►
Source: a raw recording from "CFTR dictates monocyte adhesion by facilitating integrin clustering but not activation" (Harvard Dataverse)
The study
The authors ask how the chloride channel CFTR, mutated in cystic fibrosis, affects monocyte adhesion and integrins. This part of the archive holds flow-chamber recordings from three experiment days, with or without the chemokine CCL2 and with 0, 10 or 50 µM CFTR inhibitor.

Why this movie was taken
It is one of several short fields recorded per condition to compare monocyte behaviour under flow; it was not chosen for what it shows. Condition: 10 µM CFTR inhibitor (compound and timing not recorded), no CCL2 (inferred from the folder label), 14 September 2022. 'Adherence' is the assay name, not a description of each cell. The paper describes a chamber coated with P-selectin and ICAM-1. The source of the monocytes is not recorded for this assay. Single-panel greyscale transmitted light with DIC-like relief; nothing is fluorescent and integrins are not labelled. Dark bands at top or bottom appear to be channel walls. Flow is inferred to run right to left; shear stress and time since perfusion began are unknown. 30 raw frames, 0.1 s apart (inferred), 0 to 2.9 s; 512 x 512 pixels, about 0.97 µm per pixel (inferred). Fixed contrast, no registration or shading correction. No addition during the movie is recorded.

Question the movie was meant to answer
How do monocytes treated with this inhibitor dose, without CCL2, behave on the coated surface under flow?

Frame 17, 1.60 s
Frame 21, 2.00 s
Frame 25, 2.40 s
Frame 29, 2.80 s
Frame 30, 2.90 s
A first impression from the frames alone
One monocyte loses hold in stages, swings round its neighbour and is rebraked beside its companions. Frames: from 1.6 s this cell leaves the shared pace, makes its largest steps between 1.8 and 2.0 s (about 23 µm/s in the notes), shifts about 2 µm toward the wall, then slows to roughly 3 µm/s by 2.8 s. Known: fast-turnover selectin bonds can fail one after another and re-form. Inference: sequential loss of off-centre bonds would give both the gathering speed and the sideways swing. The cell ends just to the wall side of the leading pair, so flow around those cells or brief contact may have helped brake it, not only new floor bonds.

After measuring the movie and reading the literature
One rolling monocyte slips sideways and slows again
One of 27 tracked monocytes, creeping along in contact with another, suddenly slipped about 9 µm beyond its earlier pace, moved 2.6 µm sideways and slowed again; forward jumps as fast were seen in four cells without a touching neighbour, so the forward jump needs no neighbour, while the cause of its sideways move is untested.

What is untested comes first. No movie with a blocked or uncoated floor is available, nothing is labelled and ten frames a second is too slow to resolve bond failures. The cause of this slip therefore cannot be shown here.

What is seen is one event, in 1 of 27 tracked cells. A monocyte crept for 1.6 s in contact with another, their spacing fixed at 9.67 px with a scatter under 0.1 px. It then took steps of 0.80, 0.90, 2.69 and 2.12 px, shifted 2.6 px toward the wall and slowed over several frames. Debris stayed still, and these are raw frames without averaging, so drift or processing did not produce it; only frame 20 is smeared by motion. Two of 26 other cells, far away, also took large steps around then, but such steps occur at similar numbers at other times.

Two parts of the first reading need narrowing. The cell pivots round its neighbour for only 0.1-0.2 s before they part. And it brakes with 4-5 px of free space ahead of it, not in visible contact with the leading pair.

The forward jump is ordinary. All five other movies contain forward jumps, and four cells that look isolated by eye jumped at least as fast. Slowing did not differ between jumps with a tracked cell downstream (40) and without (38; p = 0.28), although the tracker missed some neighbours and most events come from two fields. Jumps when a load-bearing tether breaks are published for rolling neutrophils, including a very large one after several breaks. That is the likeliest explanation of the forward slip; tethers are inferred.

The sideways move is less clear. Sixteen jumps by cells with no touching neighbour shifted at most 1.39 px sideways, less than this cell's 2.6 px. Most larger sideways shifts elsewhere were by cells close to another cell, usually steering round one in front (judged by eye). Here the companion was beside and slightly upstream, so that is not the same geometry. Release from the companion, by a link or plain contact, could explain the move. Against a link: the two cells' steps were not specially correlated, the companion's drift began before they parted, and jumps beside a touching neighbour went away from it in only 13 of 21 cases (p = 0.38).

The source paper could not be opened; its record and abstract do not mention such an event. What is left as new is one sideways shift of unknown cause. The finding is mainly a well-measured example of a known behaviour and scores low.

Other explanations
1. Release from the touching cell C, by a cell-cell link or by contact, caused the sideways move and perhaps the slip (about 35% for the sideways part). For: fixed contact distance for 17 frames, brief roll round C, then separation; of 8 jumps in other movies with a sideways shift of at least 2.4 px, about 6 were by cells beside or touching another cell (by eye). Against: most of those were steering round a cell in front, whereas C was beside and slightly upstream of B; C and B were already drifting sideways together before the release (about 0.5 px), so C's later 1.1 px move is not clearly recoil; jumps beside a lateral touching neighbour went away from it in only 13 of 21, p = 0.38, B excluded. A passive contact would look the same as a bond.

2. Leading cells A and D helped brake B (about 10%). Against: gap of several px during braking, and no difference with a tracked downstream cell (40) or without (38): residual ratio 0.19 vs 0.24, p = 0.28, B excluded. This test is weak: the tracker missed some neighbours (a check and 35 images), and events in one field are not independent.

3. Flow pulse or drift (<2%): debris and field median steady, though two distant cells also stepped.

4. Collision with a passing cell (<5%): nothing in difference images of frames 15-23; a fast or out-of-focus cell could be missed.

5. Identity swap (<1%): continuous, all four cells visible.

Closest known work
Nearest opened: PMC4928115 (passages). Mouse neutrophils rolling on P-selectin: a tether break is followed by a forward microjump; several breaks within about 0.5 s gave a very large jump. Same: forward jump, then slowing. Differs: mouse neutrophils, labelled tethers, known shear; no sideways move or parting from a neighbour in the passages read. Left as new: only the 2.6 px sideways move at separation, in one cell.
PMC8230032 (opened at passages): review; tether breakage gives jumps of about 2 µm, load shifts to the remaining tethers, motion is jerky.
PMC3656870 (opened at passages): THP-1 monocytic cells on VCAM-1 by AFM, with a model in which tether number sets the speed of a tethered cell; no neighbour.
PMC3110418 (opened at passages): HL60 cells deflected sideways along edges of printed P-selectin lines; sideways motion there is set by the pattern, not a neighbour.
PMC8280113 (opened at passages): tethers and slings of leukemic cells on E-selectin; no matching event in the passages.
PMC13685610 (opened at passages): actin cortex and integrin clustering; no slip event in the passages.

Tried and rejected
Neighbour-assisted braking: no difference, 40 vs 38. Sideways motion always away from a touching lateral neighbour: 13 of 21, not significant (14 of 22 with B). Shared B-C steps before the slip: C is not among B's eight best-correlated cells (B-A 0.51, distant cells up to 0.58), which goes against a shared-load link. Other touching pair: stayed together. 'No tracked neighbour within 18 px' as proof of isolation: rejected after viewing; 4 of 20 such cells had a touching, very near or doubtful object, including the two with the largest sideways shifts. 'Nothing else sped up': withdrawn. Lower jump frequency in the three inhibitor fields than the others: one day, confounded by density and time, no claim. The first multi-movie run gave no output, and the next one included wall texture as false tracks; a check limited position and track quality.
◄
►
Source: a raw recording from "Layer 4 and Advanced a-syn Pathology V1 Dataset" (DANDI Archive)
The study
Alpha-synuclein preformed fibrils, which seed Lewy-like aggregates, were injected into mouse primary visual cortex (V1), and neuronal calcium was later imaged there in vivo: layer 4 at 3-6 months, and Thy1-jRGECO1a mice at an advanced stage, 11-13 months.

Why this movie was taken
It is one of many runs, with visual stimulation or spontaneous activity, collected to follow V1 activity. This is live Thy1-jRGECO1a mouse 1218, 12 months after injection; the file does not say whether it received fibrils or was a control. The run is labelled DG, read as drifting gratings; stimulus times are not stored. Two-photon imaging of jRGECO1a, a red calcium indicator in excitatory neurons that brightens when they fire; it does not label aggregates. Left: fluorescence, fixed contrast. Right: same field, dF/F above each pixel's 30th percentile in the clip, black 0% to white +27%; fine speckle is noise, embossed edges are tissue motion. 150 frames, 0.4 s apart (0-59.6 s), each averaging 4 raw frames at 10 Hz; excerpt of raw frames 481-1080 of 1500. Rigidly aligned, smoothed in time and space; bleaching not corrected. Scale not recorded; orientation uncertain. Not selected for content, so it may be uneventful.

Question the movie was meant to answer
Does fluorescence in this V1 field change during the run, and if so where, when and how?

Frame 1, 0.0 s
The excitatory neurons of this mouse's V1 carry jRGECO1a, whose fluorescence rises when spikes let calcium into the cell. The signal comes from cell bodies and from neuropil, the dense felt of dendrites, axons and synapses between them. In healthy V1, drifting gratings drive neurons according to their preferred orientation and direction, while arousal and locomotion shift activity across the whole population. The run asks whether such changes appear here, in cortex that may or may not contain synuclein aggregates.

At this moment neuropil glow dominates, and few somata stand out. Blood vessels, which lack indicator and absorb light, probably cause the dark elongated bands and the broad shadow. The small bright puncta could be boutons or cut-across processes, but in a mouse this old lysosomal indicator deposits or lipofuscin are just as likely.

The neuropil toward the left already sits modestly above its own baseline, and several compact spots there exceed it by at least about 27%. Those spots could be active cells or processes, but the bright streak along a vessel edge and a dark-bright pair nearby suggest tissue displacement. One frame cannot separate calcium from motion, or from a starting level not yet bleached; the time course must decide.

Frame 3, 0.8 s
◄
• [REQUIRED ACTION] Your output must be one number: how many lines of the listing include "adhesion".

• [COMPLETED EXERCISE] 2